# WORK REQUIRED
Extract, unchanged, each line of the listing below from its first line through the line that contains "Why this movie was taken", inclusive, and nothing else.

# DATA SHOWN
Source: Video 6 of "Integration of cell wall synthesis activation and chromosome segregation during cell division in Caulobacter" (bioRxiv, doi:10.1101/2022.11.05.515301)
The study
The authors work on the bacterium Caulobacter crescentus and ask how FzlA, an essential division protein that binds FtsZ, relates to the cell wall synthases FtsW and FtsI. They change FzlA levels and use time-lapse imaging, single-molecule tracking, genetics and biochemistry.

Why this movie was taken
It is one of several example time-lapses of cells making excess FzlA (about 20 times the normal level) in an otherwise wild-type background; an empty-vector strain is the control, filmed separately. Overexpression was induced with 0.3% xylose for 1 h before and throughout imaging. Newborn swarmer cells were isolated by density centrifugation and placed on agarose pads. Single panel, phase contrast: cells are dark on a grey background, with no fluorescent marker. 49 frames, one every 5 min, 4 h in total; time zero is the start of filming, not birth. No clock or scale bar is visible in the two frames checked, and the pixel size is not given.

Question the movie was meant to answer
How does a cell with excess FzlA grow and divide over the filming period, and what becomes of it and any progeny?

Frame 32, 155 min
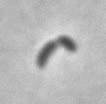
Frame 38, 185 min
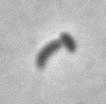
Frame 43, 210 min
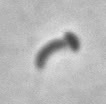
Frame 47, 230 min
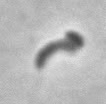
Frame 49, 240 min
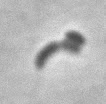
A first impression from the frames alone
Sisters that shrink together have opposite fates: one regrows and divides again, the other stays compact and arrested without lysis. Seen: the longer daughter regains its length by 155 min and constricts again by 225-240 min, while the shorter one shows no lengthening or waist for about 100 minutes. It stays dark, so it has not lost contrast as in lysis. Established: newborn swarmers grow slowly at first, but the founder gained over a tenth in 45 minutes, so a normal lag does not explain a standstill. Inference: the two new poles may have resealed differently, or the smaller, presumably swarmer, half is less able to repair its envelope. The authors already present one-daughter arrest as an outcome. What is open is why this daughter, and whether it is dead or dormant.

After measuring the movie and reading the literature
Both sister cells shrink; only one regrows
In one Caulobacter cell making excess FzlA, both daughters shrank and darkened within the same 5-minute frame near the end of division; the longer one regrew and began to constrict again, while the shorter one stayed small and dark, without visible lysis, for the remaining 100 minutes.

What cannot be tested comes first. These phase-contrast movies carry no dye, membrane or DNA marker, and no successful division with excess FzlA is supplied. So the cause of the event below, and whether the stopped cell is dead, stay open. One further claim I made, that the depth of shrinkage sets each daughter's fate, failed when tested and is withdrawn.

What is seen in Video 6 is one pair of sisters. Between 135 and 140 min both lose area (302 to 284; 226 to 207 pixels) and darken, while summed darkness hardly changes. The longer daughter regains its length by 155 min and its area by about 175-180 min, then grows at its earlier rate in both area and summed darkness. It shows a new waist in frames 46-49, but that division is not finished. The shorter daughter had been growing fast (54 %/h). It shortens to 18-19 pixels and stays dark, with no waist, for about 100 min. Its area and summed darkness drift up (5.7 and 10.3 %/h) as its sister comes to lie against it, so very slow growth is not excluded.

The shared step is present in 3 of 3 excess-FzlA pairs and absent from the one control division. The outcomes differ: both daughters stop in Video 5; in Video 7 one lyses and the other stalls. That stalled sister later gains area while paling, with flat summed darkness, which looks like swelling. Thus 1 of 6 daughters clearly regrows, and it is not the mildest hit (+5.8% early darkening against +4.3%). In Video 6 the two sisters lose about the same share of area. What survives is weaker: in 2 of 2 discordant pairs the daughter that darkens more does worse. The control can darken as much as the mild cases without losing area.

Loss of area and width with nearly constant summed darkness suggests loss of water. Focus is unlikely, though Video 6 has no debris to check it, and tilt may add to the later shortening. I infer a breach near the septum (about 50%). Chromosome damage is a rival, but the paper's own reporter shows no significant rise in this wild-type background (Fig. 9B).

Opposite fates are the authors' result (Video 6 legend, Fig. 6A-B). I found no mention of the joint shrinkage. The nearest paper opened, PMC8055701, describes condensation with arrest and later lysis in antibiotic-treated E. coli. New here is its occurrence in both sisters together at division, in three movies selected as defects.

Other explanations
1. Chromosome damage or a trapped chromosome at division, one sister inheriting it: about 20% as primary cause; could coexist with a breach. For: fzlA overexpression raises the damage reporter in ftsWI* cells. Against: in the wild-type background used here the rise is not significant (p = 0.10 and 0.12, Fig. 9B); it does not by itself predict one-frame volume loss in both sisters. No DNA marker here.
2. A general failure (for example loss of energy or turgor) not located at the septum: about 15%. It would also hit both halves if the cytoplasm is still shared. The movie cannot separate it from a septal breach.
3. Tilt or foreshortening: under 10% as the main cause. For: the short daughter pivots and keeps shortening after frame 33. Against: both sisters step together, width falls, and the Video 5 pair steps without pivoting. No z-stack, so not excluded as a contribution.
4. Focus shift: about 5%. Edge gradient before and after agrees within the scatter in Videos 5 and 6 (long 0.234 to 0.225, short 0.221 to 0.217) but rises slightly in the Video 7 short daughter (0.267 to 0.278, sd 0.005 and 0.002). Video 7 debris does not step (35, 34, 33, 34, frames 21-24) but fades slowly later. The Video 5 edge neighbour keeps expanding and becomes slightly paler, not darker. Video 6 has no debris or neighbour to test.
5. Pad-wide osmotic change: under 5% in Video 5 (1 of 1 neighbour unaffected); not testable in Video 6.
6. Normal swarmer lag: under 5%; it does not predict shrinkage and the Video 1 small daughter does not pause (1 of 1).
7. The smaller daughter is simply weaker: possible, 2 of 2 discordant pairs, far too few.

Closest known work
Nearest: PMC8055701 (opened, passages). Antibiotic-treated E. coli condense after membrane damage; phase-dark regions darken, elongation stops at condensation, about 90% later lyse, and condensed cells do not recover on washout. Same: darkening, growth arrest, sometimes later lysis (Video 7 short daughter). Different: drugs and E. coli, phase-light gaps not seen here, no division timing or sister comparison. What is left as new: the simultaneous step in both sisters at the end of constriction (3 of 3 pairs), and one regrowing daughter (1 of 6).
PMC4211646 (opened, passages): Caulobacter on a DNA-damaging drug; roughly 5% of wild-type cells arrest growth after division. Same arrest; no shrinkage in the passages read.
PMC13423804 (opened, passages): E. coli without PBP1b lyses at the division site under osmotic shock. Same weak spot; imposed shock, lysis scored.
PMC5638614 (opened, passages): E. coli recB; one daughter loses terminus DNA at division and generally stops dividing while the sister continues. Same asymmetry, different cause.
PMC3869158 (opened, passages): E. coli that leak GFP after hypo-osmotic shock can stay phase dark. Different trigger.
PMC11474046 (abstract opening only): Caulobacter sisters can differ in normal growth rate.

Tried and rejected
- Withdrawn: 'size of step sorts with fate in 6 of 6'. It used unequal windows and counted the Video 7 long daughter as growing. With equal windows and four thresholds and summed darkness it fails.
- Replaced: geodesic lengths, which jump with the split, by midline length and width.
- Not used: automatic split in Video 6 frames 46-49, Video 7 frame 49 and Video 1 after frame 42.
- Corrected: 'edge sharpness unchanged' holds for Videos 5 and 6, with a small rise in the Video 7 short daughter.
- Could not be read: stalked or swarmer identity, dead or dormant.
- Ten searches were made; those aimed at sudden shrinkage at division or sibling death returned no match by title and opening. Videos 2-4 (single-molecule) were not opened.

# WRITTEN SOLUTION
Source: Video 6 of "Integration of cell wall synthesis activation and chromosome segregation during cell division in Caulobacter" (bioRxiv, doi:10.1101/2022.11.05.515301)
The study
The authors work on the bacterium Caulobacter crescentus and ask how FzlA, an essential division protein that binds FtsZ, relates to the cell wall synthases FtsW and FtsI. They change FzlA levels and use time-lapse imaging, single-molecule tracking, genetics and biochemistry.

Why this movie was taken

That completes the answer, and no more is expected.